The problem is, while Putin was happy to play the high wire act and absorb damaging economic sanctions the collapse in energy prices, whether cooked up by Saudi Arabia in cahoots with the Whitehouse or not, is bad, bad news. Not that the economy was in great shape anyway. All of a sudden, the $720bn renovation of the armed forces is looking shaky. Another of Putin's considerations is that Russia must avoid a damaging, long-running war. Chechnya and Georgia were one thing, but overt military intervention in Ukraine threatens pitting a largely conscript army against a motivated and increasingly well-armed opposition. Shades of Afghanistan? The bottom line for Putin is the security of his own power and authoritarian rule. Confronting the West reaps him some political capital, but further investments threaten diminishing returns as Russia's other problems mount. He doesn't want to add thousands of tricolor-draped coffins to the regime's difficulties.

What then does Putin want? Formed within the internal security bowels of the decaying Soviet state, he's imbibed the objectives of the gerontocracy that used to run the place. He wants firm government, secure borders, a non-violable sphere of influence, and to strut around the world stage like a power not locked into demographic decline and an economy dependent on primary industry.

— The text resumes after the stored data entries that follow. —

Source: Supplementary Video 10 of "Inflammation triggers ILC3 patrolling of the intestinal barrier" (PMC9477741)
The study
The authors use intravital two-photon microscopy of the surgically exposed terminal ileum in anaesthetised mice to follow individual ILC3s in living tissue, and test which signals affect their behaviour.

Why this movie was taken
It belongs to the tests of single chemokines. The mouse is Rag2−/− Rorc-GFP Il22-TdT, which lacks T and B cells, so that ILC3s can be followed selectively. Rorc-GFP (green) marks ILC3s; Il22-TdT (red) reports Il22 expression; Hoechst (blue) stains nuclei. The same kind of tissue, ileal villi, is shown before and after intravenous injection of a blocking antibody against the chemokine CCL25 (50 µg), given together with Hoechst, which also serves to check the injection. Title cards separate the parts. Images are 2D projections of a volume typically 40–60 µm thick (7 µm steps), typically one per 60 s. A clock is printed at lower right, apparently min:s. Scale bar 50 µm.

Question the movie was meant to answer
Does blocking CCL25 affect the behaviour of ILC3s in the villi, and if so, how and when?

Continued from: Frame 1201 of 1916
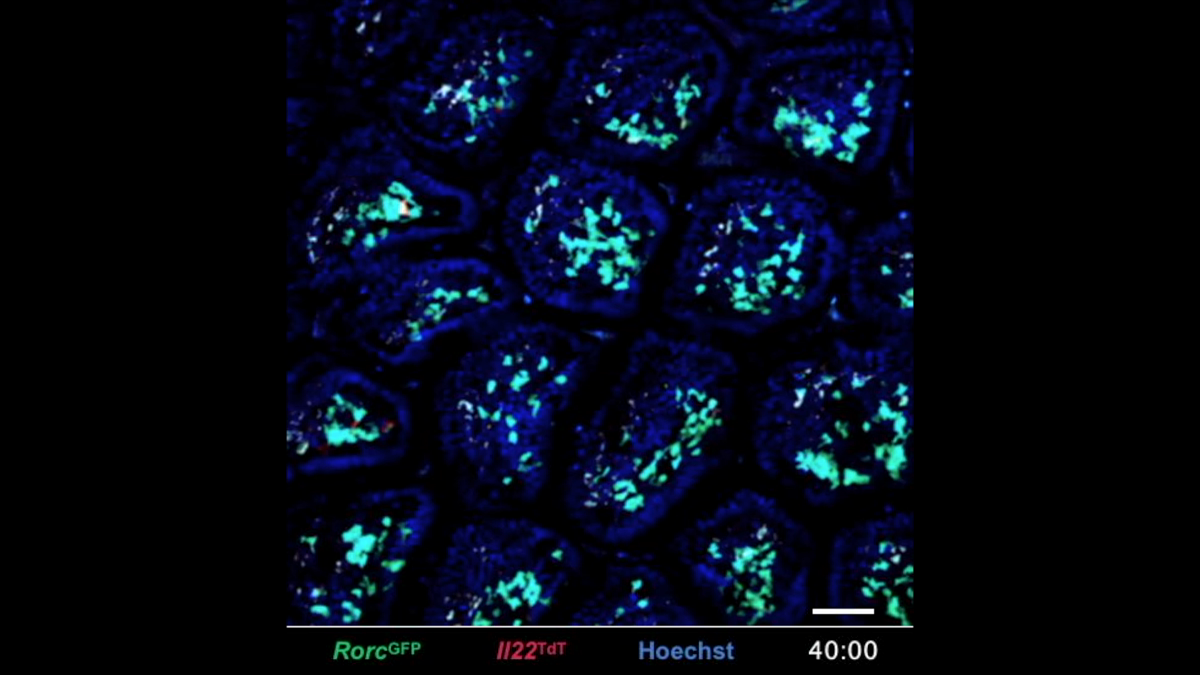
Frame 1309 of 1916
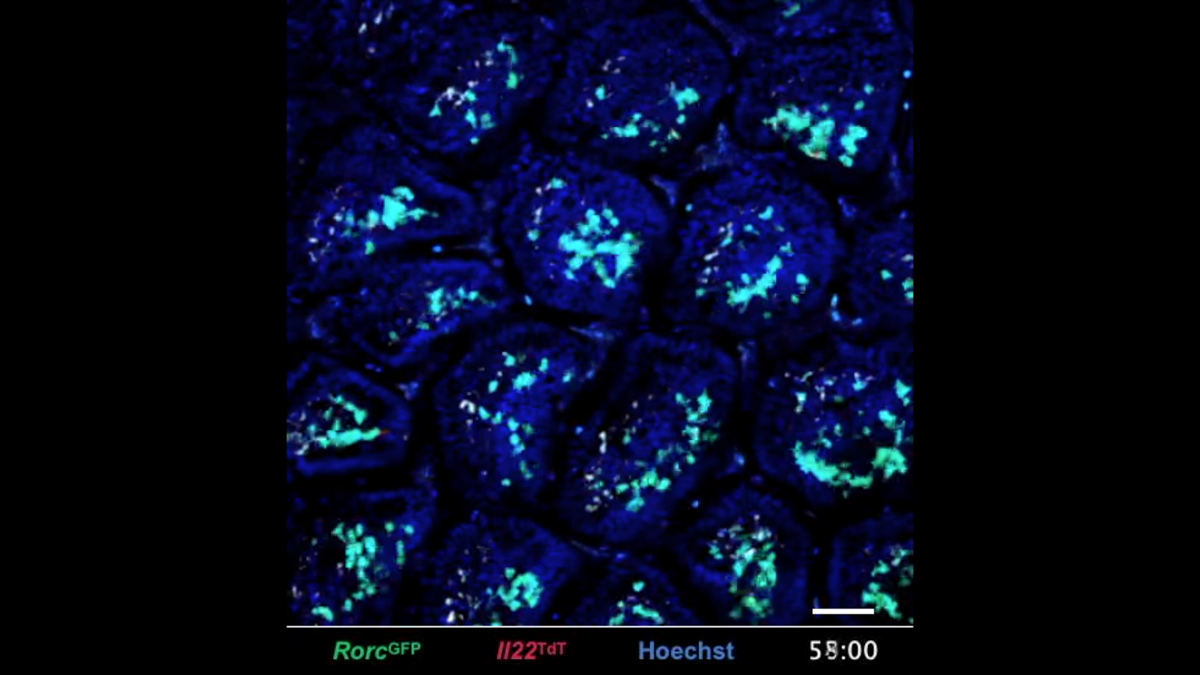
The ILC3s have largely stopped patrolling between 40 and 58 min, and the change is widespread rather than confined to one villus. Separable Rorc-GFP cells step only about 1 µm each minute, roughly a third of the baseline pace, and few move more than 10 µm in five minutes. In the villus beside the elongated one, the upper cells occupy nearly the same positions at 40 and 58 min; the chain in the elongated villus and the crescent in the large villus also hold. This fits loss of the CCR9 signal that sustains crawling. What remains is mostly local reshaping, such as the arms of the central cluster. The villus beside it is among the least confined: its scattered cells shift and finally form a diagonal band.

The Il22-TdT-positive cell in the tapered villus shows that the block is incomplete: it reaches the cluster's leading edge by 43 min, creeps about 24 µm along it by 48 min and is lost by 49 min, probably leaving the imaged depth. In the narrow villus below, the tip signal stays put.

Several villi widen in section and their gaps narrow, as with focal drift or tissue swelling, but the ILC3s remain about as abundant as at 40 min.

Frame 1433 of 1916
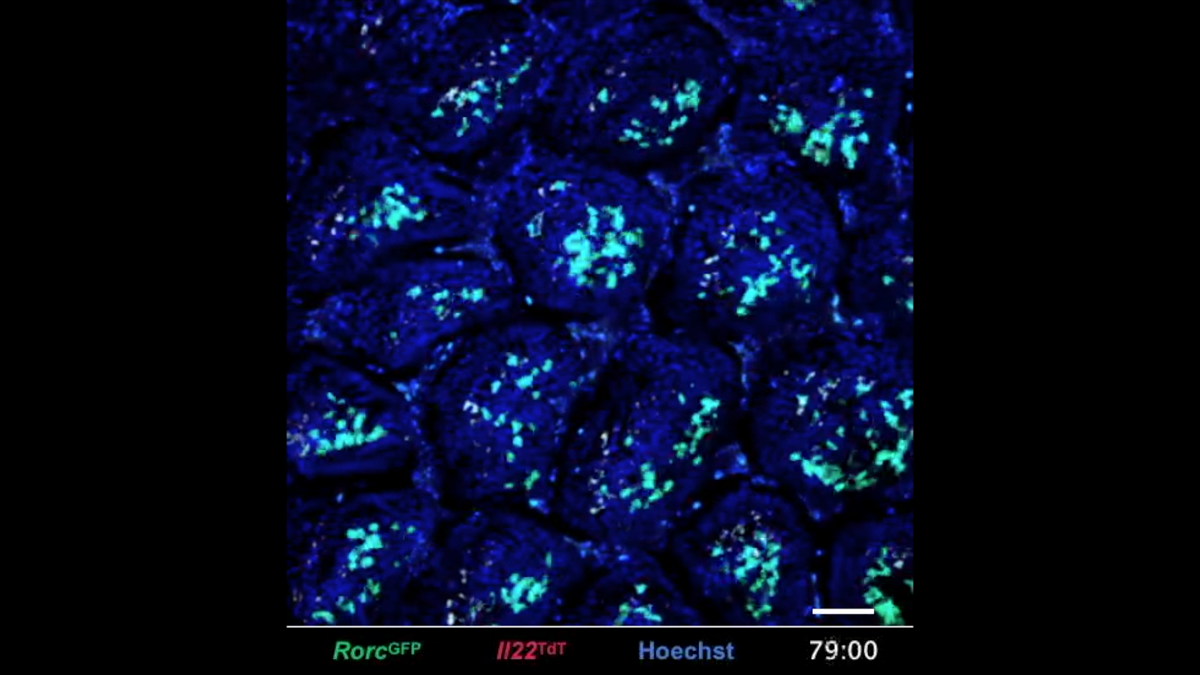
The ILC3s stay confined in nearly every villus to 79 min, as expected if CCR9 signalling is blocked, while they continue to reshape where they sit. Separable Rorc-GFP cells still step only about 1 µm each minute, with no recovery of patrolling. In the villus beside the elongated one, the upper cells keep almost the same arrangement throughout, with shifts of about a cell width, and the narrow villus above it keeps a similar row of cells in the later part.

Local motility persists: the compact central cluster extends arms at 64–65 min, then becomes rounder and more open, and the large villus's crescent loosens after 72 min. Cells look on average slightly rounder than at baseline, compatible with weaker polarity, although focal drift could contribute. The villi stay populated, so mass exit is unlikely. Declining perfusion or phototoxicity could also slow cells: in mice given isotype antibody in the same study, ILC3s also slow over one to two hours, but less at comparable times. Time alone therefore probably does not explain all of this confinement.

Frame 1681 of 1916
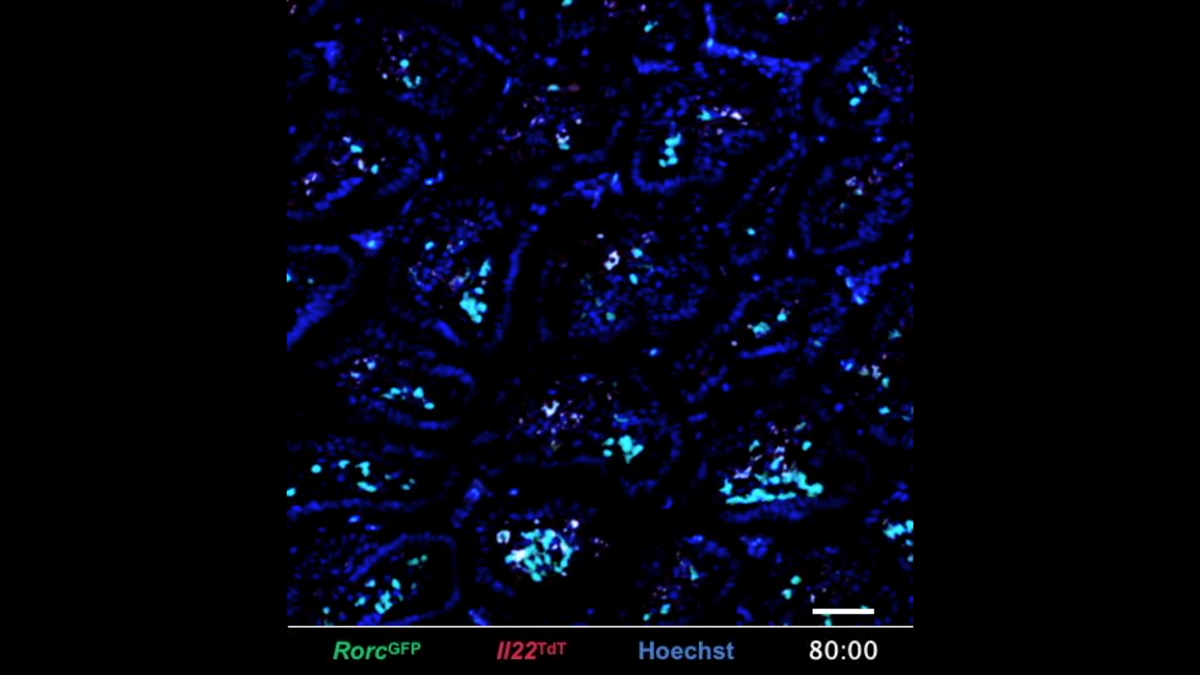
The ILC3s now enter the last period, from 80 min, but the villi have a different layout, so this is probably a new field or a large shift in depth. One minute of crawling could not rearrange whole villi, so these cells cannot be paired with those at 79 min.

Most villi here hold only a few Rorc-GFP cells, many compact and separate, while two still carry dense groups. In one of these, the ILC3s line up in rows along one flank of the core, close to the epithelium. The sparser look probably reflects sampling of different villi or levels rather than ILC3 loss in response to anti-CCL25. Compact shapes would fit weakened polarity once CCR9 signalling falls, but a still image cannot show arrest.

Hoechst sharply outlines the epithelial rims, and strong Il22-TdT is scarce. The test is now whether these cells stay put, with the caveat that this field may lack its own baseline.

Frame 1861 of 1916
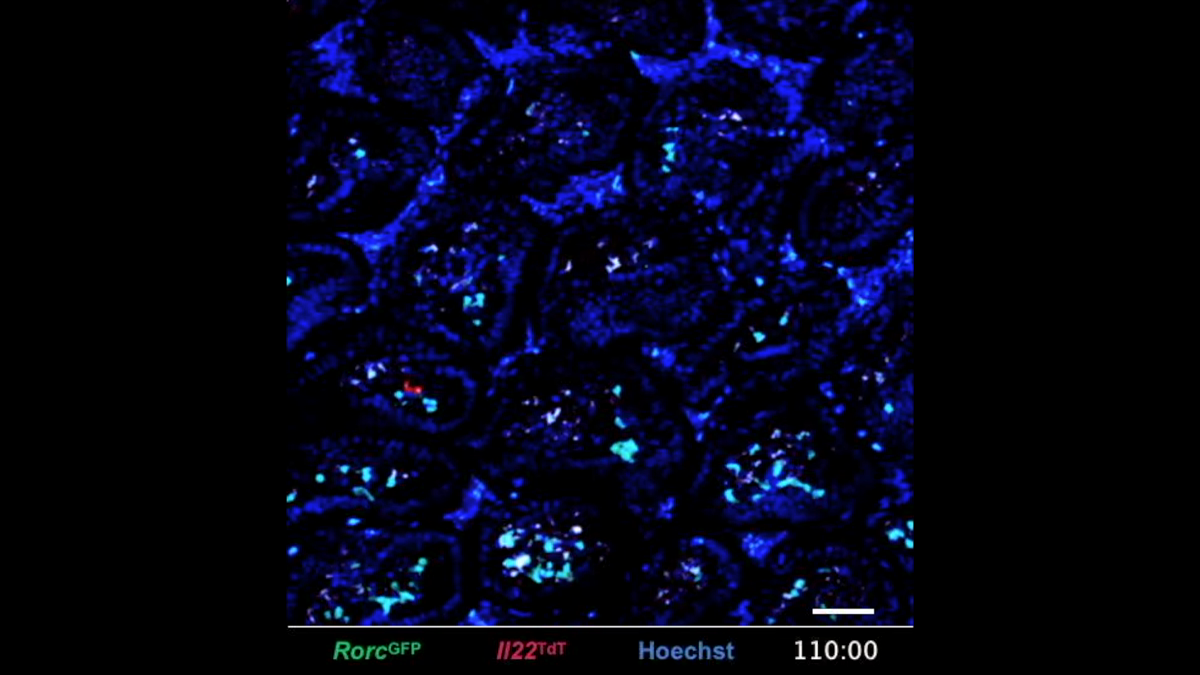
The ILC3s in this field also hold their places, so the confinement seen since 40 min extends to different villi and to 110 min. One compact Rorc-GFP cluster occupies the same spot from 80 to 110 min, and small groups in several narrower villi keep similar arrangements; separable cells step about 1 µm each minute, whereas baseline cells moved about three times faster. Cluster outlines still change, so the cells are probably wriggling or shifting locally rather than frozen. That fits loss of a CCR9 signal that sustains motility better than loss of guidance alone.

Some movement persists: the dense row along one flank loosens by 105–110 min. An Il22-TdT-positive cell appears in another villus at 108 min and is bent by 110 min, too abruptly for new reporter expression, so it probably entered the imaged depth by crawling or focal drift.

Pale specks and Hoechst dim around 95 min and recover by about 100 min while GFP does not, so this is an optical change rather than a cell response. Later drift exposes more nuclei between villi as GFP area falls by about a fifth, so thinning need not mean ILC3 loss. Prolonged anaesthesia or phototoxicity could also slow these cells.

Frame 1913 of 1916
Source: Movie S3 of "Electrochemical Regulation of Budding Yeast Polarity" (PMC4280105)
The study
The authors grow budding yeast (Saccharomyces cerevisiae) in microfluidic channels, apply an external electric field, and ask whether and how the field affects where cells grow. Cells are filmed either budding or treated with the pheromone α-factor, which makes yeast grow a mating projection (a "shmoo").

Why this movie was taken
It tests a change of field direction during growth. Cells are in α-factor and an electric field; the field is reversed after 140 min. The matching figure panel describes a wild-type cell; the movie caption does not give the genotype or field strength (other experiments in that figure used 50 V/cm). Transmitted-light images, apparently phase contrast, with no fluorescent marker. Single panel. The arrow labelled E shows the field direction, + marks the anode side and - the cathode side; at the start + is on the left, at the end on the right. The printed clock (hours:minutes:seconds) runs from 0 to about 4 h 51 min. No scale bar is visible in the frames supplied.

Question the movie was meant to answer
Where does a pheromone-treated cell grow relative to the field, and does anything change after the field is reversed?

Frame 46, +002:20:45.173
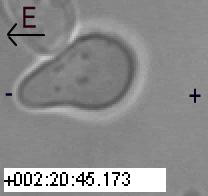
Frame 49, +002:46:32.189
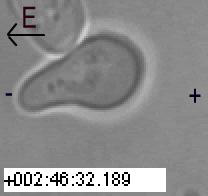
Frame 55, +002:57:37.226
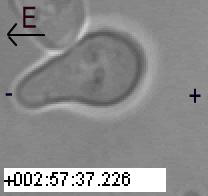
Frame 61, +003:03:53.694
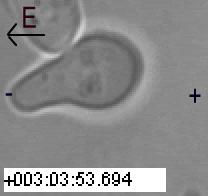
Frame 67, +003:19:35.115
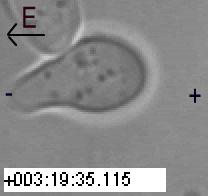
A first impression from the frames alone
Reversal is followed by a second projection at the far end, with an apparent handover of growth from old tip to new. Seen: the first tip keeps extending after the arrow flips (frame 49), while the rear stays round until frame 61. The rear lengthens at 67, tapers at 73 and is a clear projection by 91. The old tip shows no clear gain once the rear grows, and it never bends round. Established: Cdc42 clusters in yeast can compete until one wins. Inference: an established patch resists the flipped field for about 44-59 min, then a rival site takes over the secretory supply. One cell cannot separate field guidance from a built-in successive projection.

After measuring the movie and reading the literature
Flipped field makes yeast grow a second tip
In one filmed pheromone-treated yeast cell, reversing the electric field was followed by a little more growth of the first projection and then, about 45 to 60 minutes after the switch, by a second projection at the opposite end, which the source paper itself reports for this same cell.

The tests that would decide the cause are missing: no pheromone-treated cell was filmed for 5 h without reversal, no polarity marker was filmed here, and only one reversed cell is available. What follows is 1 of 1 cell.

A yeast cell held in mating pheromone and an electric field grew its first projection toward the anode. After reversal the movie shows what the first reader saw. The file holds only 16 real exposures, and the cell drifts, so I aligned frames on old neck and flank wall. The first tip lengthened by a further 9-13 px between 141 and 184 min, mostly before 166 min. The far end's profile stayed flat until 184 min, although another edge measure creeps by 2-6 px. The far end moved visibly between 184 and 200 min and advanced 39-45 px by 291 min, ending as a tapered projection. The old tip showed no projected gain after 184 min and never bent round.

Handover is likely but less firm than the second tip. From frame 67 the old tip is out of focus, its contrast inverted and overlaid by a printed minus sign. Full-rate hidden growth would need a lift of several micrometres; a small hidden gain is possible. The later elongation rate is 20-40% above the earlier one, so it is similar rather than conserved. Capture of one secretory supply is untested.

Does the 43-59 min delay show that an old patch resists the field? Not by itself: Bem1 caps in shmooing cells that begin without a projection take about 43 min to orient (4 cells). The old tip may also slow before the rear grows, within error.

Could the second tip be built in? Constant-field pheromone movies end by 180 min. Against a need for reversal, 3 of 3 measured Ste4-overexpressing cells lengthen at both ends in a constant field. The position at the new anode still fits the population bias in Fig 1.

The paper reports the main event, a second shmoo at the new anode, with this very cell in Fig 1E; its 185 min panel appears to be the 166.5 min frame. In pheromone gradients, abandoning a misdirected projection for a better one is known (PMC2586657), while Candida hyphae reorient on field reversal (PMC1885950). What is left is the timing of persistence and arrest in one cell: a minor addition that would need marked cells and unreversed controls.

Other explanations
1) Built-in successive projection, field irrelevant or only biasing its position (20-25%). For: at high alpha-factor many cells make second projections without any electric field (PMC2586657); S4 cells change site with no field; S5 cells lengthen at both ends in a constant field. Against: the position is the new anode side. Test needed: unreversed 5 h controls; cannot be run here.
2) First projection arrested for its own reasons, freeing polarity factors, with the field only choosing the next site (about 25%, overlapping with the others). For: tip gain is already small at 166-184 min, before clear rear growth. Against: that slowing is within registration error. Test needed: exposures every 1-2 min; only 16 exist.
3) Both tips keep growing and the old one is hidden by tilt or defocus (15-20% for partial growth, under 5% for full-rate growth). For: contrast inversion at the old tip from frame 67. Against: the large tilt required. Test needed: z-stacks; not available.
4) Artefact of drift, splicing or overlay (under 3% for the second tip). Drift is real but removed by alignment; same neighbour and neck throughout.

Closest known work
Nearest: PMC4280105 (source, opened): the same cell and the same second anodal tip. What is left beyond it is only the persistence and arrest of the old tip and their timing, in 1 cell.
PMC2586657 (opened, passages read): yeast in alpha-factor gradients; above 50 nM, cells with a misaligned first projection 'abandoned' it and formed a better-aligned second one, scored at 6 h; at 5-40 nM projections bent instead. Same: abandonment plus a new tip. Differs: chemical gradient, no switch of direction, no tip-by-tip kinetics.
PMC1885950 (opened, passages read): Candida hyphae reorient when field polarity is reversed. Same: field reversal. Differs: the growing tip turns, toward the cathode, other species.
PMC4728132 (opened, passages read): competition of Cdc42 clusters in budding yeast; supports the principle at initial polarisation, not for an established projection.
PMC10569529 (search abstract only): relocation of the polarity site in mating; simulations, no field.

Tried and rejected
Raw image coordinates for the tips: the cell shifts. Dust spot as a fixed reference: it does not move with the cell. Automatic front-edge rays after frame 61: unreliable where tip contrast vanishes and the overlay sits; profiles used instead. S2 and S6 as no-reversal controls: too short. Marker of handover: none in this movie. Eight of the ten allowed searches were used; none returned a reversed-field budding yeast study other than the source.

Unfortunately, the intellectual poverty of British political discourse demands this comes with the customary disclaimer. It is preferable that Ukraine stays together and graduates to EU membership. I'd like to see a thorough democratisation of the Russian Federation and for it to take up a seat at Brussels also. I also believe that what should matter when it comes to recalcitrant national minorities wherever they're found is the aspirations and hopes of the people on the ground, not the convenience or otherwise of lines on maps and spheres of influence for the bigger powers. That also applies to the geographical contiguous Russian minority of East Ukraine and Crimea. No amount of paid-for agitators sent by Moscow can whip up a sense of common identity and hard-done-to grievances if they don't already exist. It has to be said: the job of analysis is always to understand and explain what's happening, which is different to excusing and apologising.